[Recorded data]
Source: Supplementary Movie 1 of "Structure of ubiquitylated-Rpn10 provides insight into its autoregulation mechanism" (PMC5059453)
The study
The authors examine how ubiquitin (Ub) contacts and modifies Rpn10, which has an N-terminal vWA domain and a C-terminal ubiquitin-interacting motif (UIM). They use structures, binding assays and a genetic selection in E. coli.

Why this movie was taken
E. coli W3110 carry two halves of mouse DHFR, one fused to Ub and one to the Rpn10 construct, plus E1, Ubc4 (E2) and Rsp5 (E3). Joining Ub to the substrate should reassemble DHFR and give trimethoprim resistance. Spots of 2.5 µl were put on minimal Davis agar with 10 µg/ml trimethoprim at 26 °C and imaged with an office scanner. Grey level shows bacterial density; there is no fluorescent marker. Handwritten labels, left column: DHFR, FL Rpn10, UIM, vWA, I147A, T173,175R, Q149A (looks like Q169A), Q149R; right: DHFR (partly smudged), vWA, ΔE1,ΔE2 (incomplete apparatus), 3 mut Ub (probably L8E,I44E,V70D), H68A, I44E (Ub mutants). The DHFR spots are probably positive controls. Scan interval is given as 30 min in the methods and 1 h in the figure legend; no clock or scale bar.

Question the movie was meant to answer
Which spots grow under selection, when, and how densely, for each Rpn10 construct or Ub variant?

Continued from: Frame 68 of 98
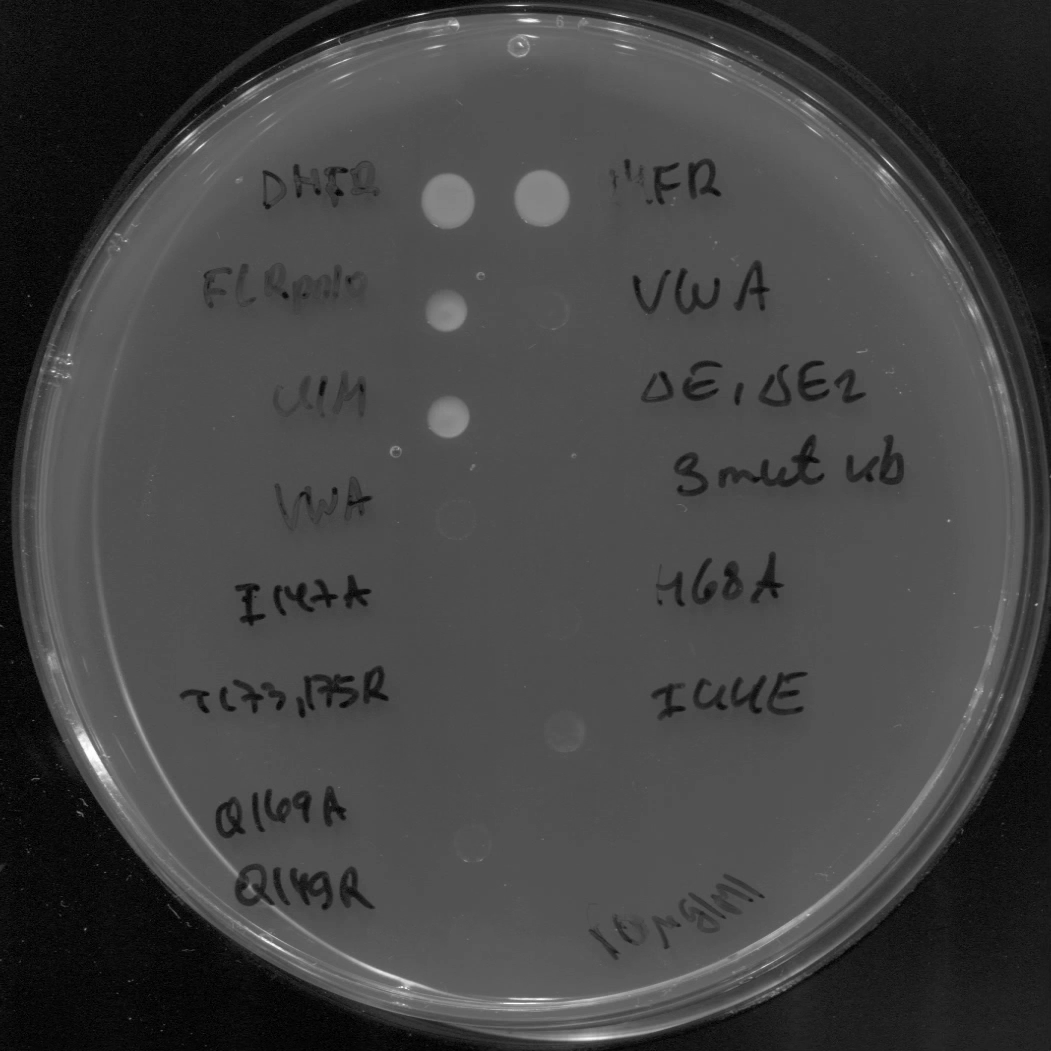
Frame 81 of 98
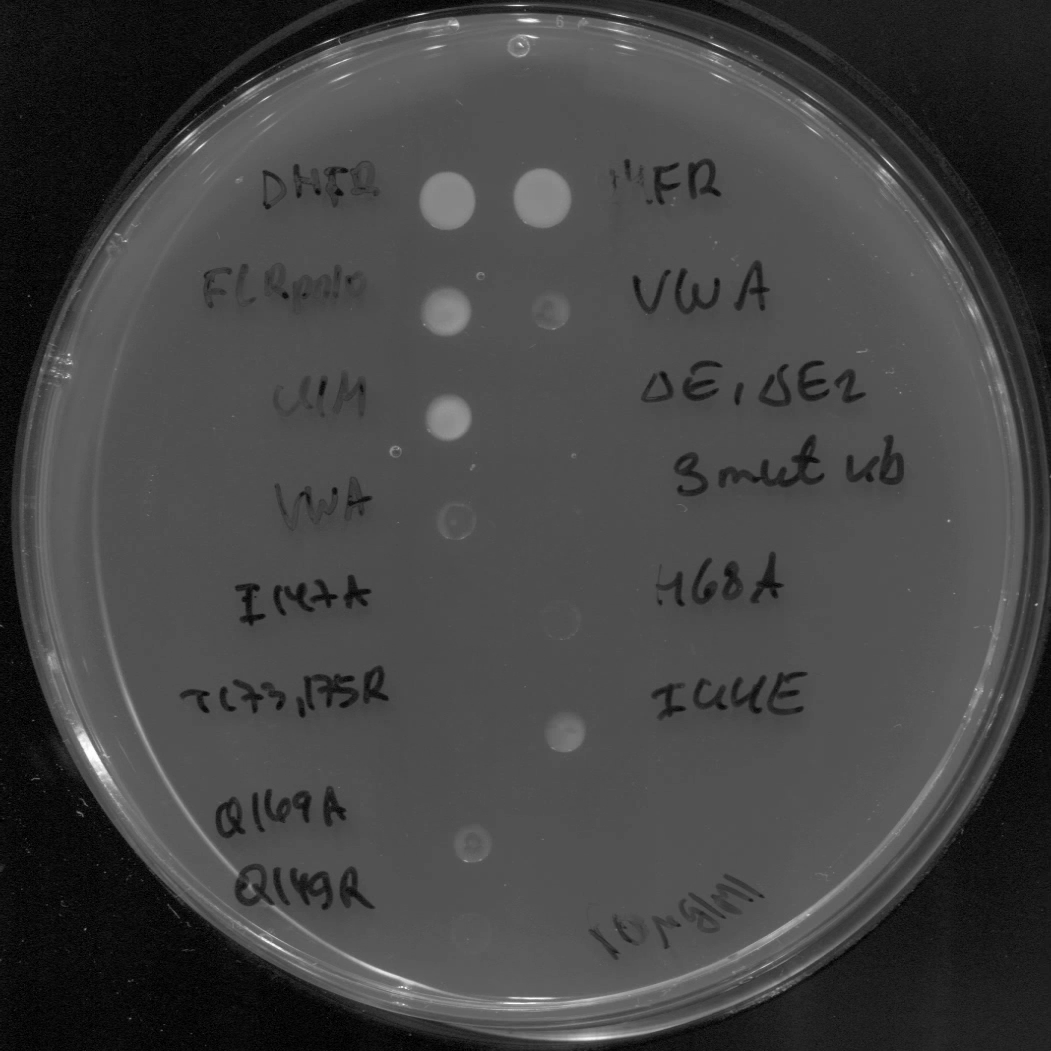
The vWA strains now outgrow trimethoprim steadily, so their slow supply of reassembled DHFR evidently sustains division. By about 40 or 80 h after the first scan, both wild-type rings have sharpened, and the right one is filling in faster. Their density has doubled about every 7 scans (3.5 or 7 h), against 4 to 5 for FL Rpn10 and UIM when they were equally faint, so lacking the UIM seems to slow growth as well as delay it. If the two vWA spots are replicates, inoculum or drying alone can produce the gap between them, so small rankings are unsafe. UIM, and less clearly FL Rpn10, now scatter slightly more light than the controls.

Q149A matches the vWA range, with a dense rim and centre, whereas Q149R is only a barely visible film. A bulky, charged arginine there probably hinders Ub contact more than alanine does. I147A and T173,175R remain blank, strengthening the case that these residues support vWA modification, although expression or folding could also be impaired.

H68A stays a faint ring while I44E thickens clearly. ΔE1,ΔE2 still shows no growth, which argues against simple binding being enough for rescue. Triple-mutant Ub forms no film either, but a single, very faint speck is just emerging there, perhaps one growing colony.

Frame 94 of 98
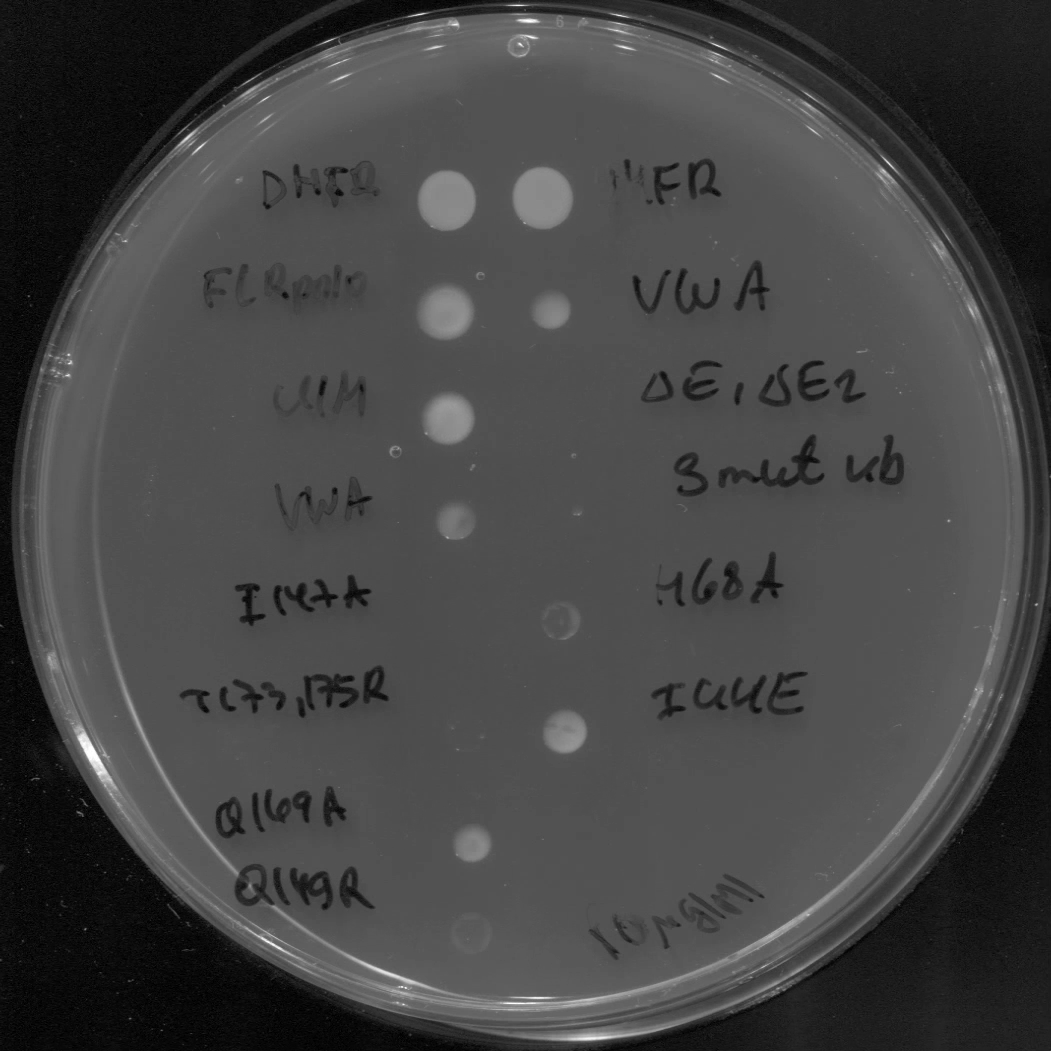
The wild-type vWA and Q149A populations, though still well short of the UIM-bearing strains, have turned rings into filled discs by about 46 or 93 h. Even slow conjugation therefore seems to assemble enough DHFR to sustain division. Q149A keeps pace with wild-type vWA, so losing the glutamine side chain costs little here, whereas Q149R is only now a clear but sparse ring, strengthening the case that arginine obstructs Ub contact.

H68A has sharpened but remains far behind I44E, which is now nearly as dense as the controls. Because I44E should damage the patch, its lead still needs a check on expression or resistance.

At the triple-mutant Ub position the single speck has brightened several-fold. An isolated colony would suggest a rare trimethoprim-resistant cell rather than rescue of the whole population. T173,175R has produced about three separate specks on the outline of its drop and almost no film between them, so a few cells are founding colonies while most do not multiply visibly; I147A and ΔE1,ΔE2 remain blank. FL Rpn10 has widened by about an eighth and UIM by about a tenth, with the controls spreading less, probably as edge cells reach fresh nutrients.

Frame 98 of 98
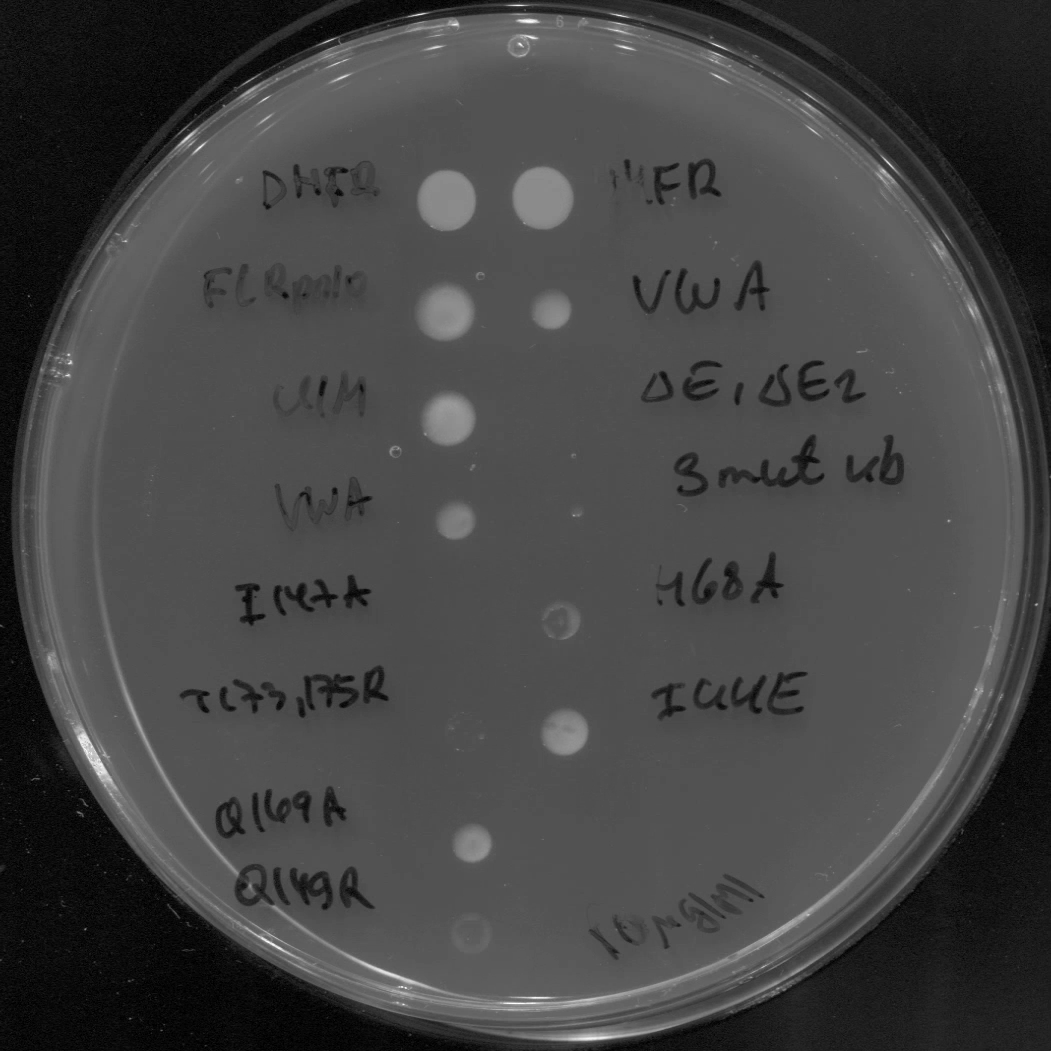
The weaker strains are still gaining ground on trimethoprim as the record ends, about 48.5 h or 97 h after the first scan. At T173,175R the separate colonies have grown, one or two more have appeared, and a faint trace of film now joins them along the drop's outline. A few cells are therefore multiplying, perhaps through residual Ub transfer that only some sustain, though resistant survivors could also found such colonies. The substitution impairs rescue without clearly abolishing it, while I147A stays blank and looks most severe.

Left vWA gains about 30% in density and Q149A nearly 20%, Q149R remains a thin film, and H68A gains more than half but stays far behind I44E. The controls and UIM-bearing strains barely change, probably near local nutrient limits.

ΔE1,ΔE2 still shows no film, supporting dependence on the conjugation enzymes. Triple-mutant Ub shows only its speck, slightly larger, which still fits rare resistance better than population-wide rescue. All these strains grow to similar density on the companion plate without trimethoprim, so general sickness is unlikely to explain the blanks, but expression and folding of the fusions were not measured here.

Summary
These E. coli need working mouse DHFR to replace their own trimethoprim-blocked enzyme. In the test strains, E1, Ubc4 and Rsp5 should supply it by joining Ub to Rpn10, letting the DHFR halves fold together. Times below are for 30 min or 1 h scans.

Both DHFR controls became detectable by about 7.5 or 15 h and were clear discs by 14 or 28 h, so the plate supported growth. FL Rpn10 and UIM emerged at about 17 or 34 h, followed by a faint I44E patch by 27 or 54 h. Wild-type vWA, Q149A and H68A were rings by 33.5 or 67 h, Q149R was visible by 40 or 80 h, and T173,175R gave a few colonies from about 43.5 or 87 h. At 48.5 or 97 h, I147A and ΔE1,ΔE2 remained blank and triple-mutant Ub had only a speck. Once faintly visible, FL Rpn10 and UIM doubled in density every 4 to 5 scans, close to the controls, while vWA took about 7. The sequence fits DHFR supply rising with conjugation efficiency, but enzyme and conjugates were not measured. Without trimethoprim, on the companion plate, all strains appear at nearly the same time and reach similar density, so the differences here depend on the drug.

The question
The movie answers which spots grow, and in what order, clearly; absolute timing and mechanism only partly. Frame 16 shows only the controls; frame 42 adds FL Rpn10 and UIM. Frame 81 separates wild-type vWA and Q149A from barely visible Q149R, with I147A and T173,175R blank. In frame 98 UIM scatters most light at its centre, then FL Rpn10, with the wider control discs and I44E close behind; Q149A and both vWA spots are somewhat lower; H68A is a ring; Q149R is thin and T173,175R only scattered colonies. I147A, ΔE1,ΔE2 and triple-mutant Ub form no film. The uncertain scan interval and Ub mutants' Rpn10 partner, plus mostly single spots, limit the ranking.

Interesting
I44E outgrows H68A by a wide margin (frames 81 and 98), although both alter the same Ub patch, and in another system I44A Ub abolished coupled monoubiquitylation (PMC6393609). H68 may matter more here, or I44E may be better expressed or carry resistance. Their rows are written in the opposite order on the companion plate, so a swap should also be excluded. I am confident of the difference, not its cause. Sequenced replicate spots with a matched Rpn10 partner, immunoblots for conjugates and an E1-deleted I44E strain would test it.

The triple-mutant Ub speck (from about frame 80) and the separate T173,175R colonies (frames 88 to 98) show that few cells multiply. These could be resistant mutants or cells with unusually high conjugate levels. Confidence in the colonies is good, in their cause low. Restreaking, plasmid curing and sequencing the chromosomal DHFR gene, folA, would distinguish them.

From about frame 68, FL Rpn10 and UIM widen by roughly a quarter to a third and keep a thinner, sloping margin around a dense core; the controls also spread. Edge cells may be using fresh nutrients, or a faster-growing subpopulation may be spreading. The widening is clear, the cause uncertain. Competing edge and core isolates under trimethoprim would test for heritable differences.

EXERCISE DESCRIPTION: If a record contains a picture, leave the picture out; repeat the record itself exactly.

RESPONSE TO THIS TASK:
Source: Supplementary Movie 1 of "Structure of ubiquitylated-Rpn10 provides insight into its autoregulation mechanism" (PMC5059453)
The study
The authors examine how ubiquitin (Ub) contacts and modifies Rpn10, which has an N-terminal vWA domain and a C-terminal ubiquitin-interacting motif (UIM). They use structures, binding assays and a genetic selection in E. coli.

Why this movie was taken
E. coli W3110 carry two halves of mouse DHFR, one fused to Ub and one to the Rpn10 construct, plus E1, Ubc4 (E2) and Rsp5 (E3). Joining Ub to the substrate should reassemble DHFR and give trimethoprim resistance. Spots of 2.5 µl were put on minimal Davis agar with 10 µg/ml trimethoprim at 26 °C and imaged with an office scanner. Grey level shows bacterial density; there is no fluorescent marker. Handwritten labels, left column: DHFR, FL Rpn10, UIM, vWA, I147A, T173,175R, Q149A (looks like Q169A), Q149R; right: DHFR (partly smudged), vWA, ΔE1,ΔE2 (incomplete apparatus), 3 mut Ub (probably L8E,I44E,V70D), H68A, I44E (Ub mutants). The DHFR spots are probably positive controls. Scan interval is given as 30 min in the methods and 1 h in the figure legend; no clock or scale bar.

Question the movie was meant to answer
Which spots grow under selection, when, and how densely, for each Rpn10 construct or Ub variant?

Continued from: Frame 68 of 98
Frame 81 of 98
The vWA strains now outgrow trimethoprim steadily, so their slow supply of reassembled DHFR evidently sustains division. By about 40 or 80 h after the first scan, both wild-type rings have sharpened, and the right one is filling in faster. Their density has doubled about every 7 scans (3.5 or 7 h), against 4 to 5 for FL Rpn10 and UIM when they were equally faint, so lacking the UIM seems to slow growth as well as delay it. If the two vWA spots are replicates, inoculum or drying alone can produce the gap between them, so small rankings are unsafe. UIM, and less clearly FL Rpn10, now scatter slightly more light than the controls.

Q149A matches the vWA range, with a dense rim and centre, whereas Q149R is only a barely visible film. A bulky, charged arginine there probably hinders Ub contact more than alanine does. I147A and T173,175R remain blank, strengthening the case that these residues support vWA modification, although expression or folding could also be impaired.

H68A stays a faint ring while I44E thickens clearly. ΔE1,ΔE2 still shows no growth, which argues against simple binding being enough for rescue. Triple-mutant Ub forms no film either, but a single, very faint speck is just emerging there, perhaps one growing colony.

Frame 94 of 98
The wild-type vWA and Q149A populations, though still well short of the UIM-bearing strains, have turned rings into filled discs by about 46 or 93 h. Even slow conjugation therefore seems to assemble enough DHFR to sustain division. Q149A keeps pace with wild-type vWA, so losing the glutamine side chain costs little here, whereas Q149R is only now a clear but sparse ring, strengthening the case that arginine obstructs Ub contact.

H68A has sharpened but remains far behind I44E, which is now nearly as dense as the controls. Because I44E should damage the patch, its lead still needs a check on expression or resistance.

At the triple-mutant Ub position the single speck has brightened several-fold. An isolated colony would suggest a rare trimethoprim-resistant cell rather than rescue of the whole population. T173,175R has produced about three separate specks on the outline of its drop and almost no film between them, so a few cells are founding colonies while most do not multiply visibly; I147A and ΔE1,ΔE2 remain blank. FL Rpn10 has widened by about an eighth and UIM by about a tenth, with the controls spreading less, probably as edge cells reach fresh nutrients.

Frame 98 of 98
The weaker strains are still gaining ground on trimethoprim as the record ends, about 48.5 h or 97 h after the first scan. At T173,175R the separate colonies have grown, one or two more have appeared, and a faint trace of film now joins them along the drop's outline. A few cells are therefore multiplying, perhaps through residual Ub transfer that only some sustain, though resistant survivors could also found such colonies. The substitution impairs rescue without clearly abolishing it, while I147A stays blank and looks most severe.

Left vWA gains about 30% in density and Q149A nearly 20%, Q149R remains a thin film, and H68A gains more than half but stays far behind I44E. The controls and UIM-bearing strains barely change, probably near local nutrient limits.

ΔE1,ΔE2 still shows no film, supporting dependence on the conjugation enzymes. Triple-mutant Ub shows only its speck, slightly larger, which still fits rare resistance better than population-wide rescue. All these strains grow to similar density on the companion plate without trimethoprim, so general sickness is unlikely to explain the blanks, but expression and folding of the fusions were not measured here.

Summary
These E. coli need working mouse DHFR to replace their own trimethoprim-blocked enzyme. In the test strains, E1, Ubc4 and Rsp5 should supply it by joining Ub to Rpn10, letting the DHFR halves fold together. Times below are for 30 min or 1 h scans.

Both DHFR controls became detectable by about 7.5 or 15 h and were clear discs by 14 or 28 h, so the plate supported growth. FL Rpn10 and UIM emerged at about 17 or 34 h, followed by a faint I44E patch by 27 or 54 h. Wild-type vWA, Q149A and H68A were rings by 33.5 or 67 h, Q149R was visible by 40 or 80 h, and T173,175R gave a few colonies from about 43.5 or 87 h. At 48.5 or 97 h, I147A and ΔE1,ΔE2 remained blank and triple-mutant Ub had only a speck. Once faintly visible, FL Rpn10 and UIM doubled in density every 4 to 5 scans, close to the controls, while vWA took about 7. The sequence fits DHFR supply rising with conjugation efficiency, but enzyme and conjugates were not measured. Without trimethoprim, on the companion plate, all strains appear at nearly the same time and reach similar density, so the differences here depend on the drug.

The question
The movie answers which spots grow, and in what order, clearly; absolute timing and mechanism only partly. Frame 16 shows only the controls; frame 42 adds FL Rpn10 and UIM. Frame 81 separates wild-type vWA and Q149A from barely visible Q149R, with I147A and T173,175R blank. In frame 98 UIM scatters most light at its centre, then FL Rpn10, with the wider control discs and I44E close behind; Q149A and both vWA spots are somewhat lower; H68A is a ring; Q149R is thin and T173,175R only scattered colonies. I147A, ΔE1,ΔE2 and triple-mutant Ub form no film. The uncertain scan interval and Ub mutants' Rpn10 partner, plus mostly single spots, limit the ranking.

Interesting
I44E outgrows H68A by a wide margin (frames 81 and 98), although both alter the same Ub patch, and in another system I44A Ub abolished coupled monoubiquitylation (PMC6393609). H68 may matter more here, or I44E may be better expressed or carry resistance. Their rows are written in the opposite order on the companion plate, so a swap should also be excluded. I am confident of the difference, not its cause. Sequenced replicate spots with a matched Rpn10 partner, immunoblots for conjugates and an E1-deleted I44E strain would test it.

The triple-mutant Ub speck (from about frame 80) and the separate T173,175R colonies (frames 88 to 98) show that few cells multiply. These could be resistant mutants or cells with unusually high conjugate levels. Confidence in the colonies is good, in their cause low. Restreaking, plasmid curing and sequencing the chromosomal DHFR gene, folA, would distinguish them.

From about frame 68, FL Rpn10 and UIM widen by roughly a quarter to a third and keep a thinner, sloping margin around a dense core; the controls also spread. Edge cells may be using fresh nutrients, or a faster-growing subpopulation may be spreading. The widening is clear, the cause uncertain. Competing edge and core isolates under trimethoprim would test for heritable differences.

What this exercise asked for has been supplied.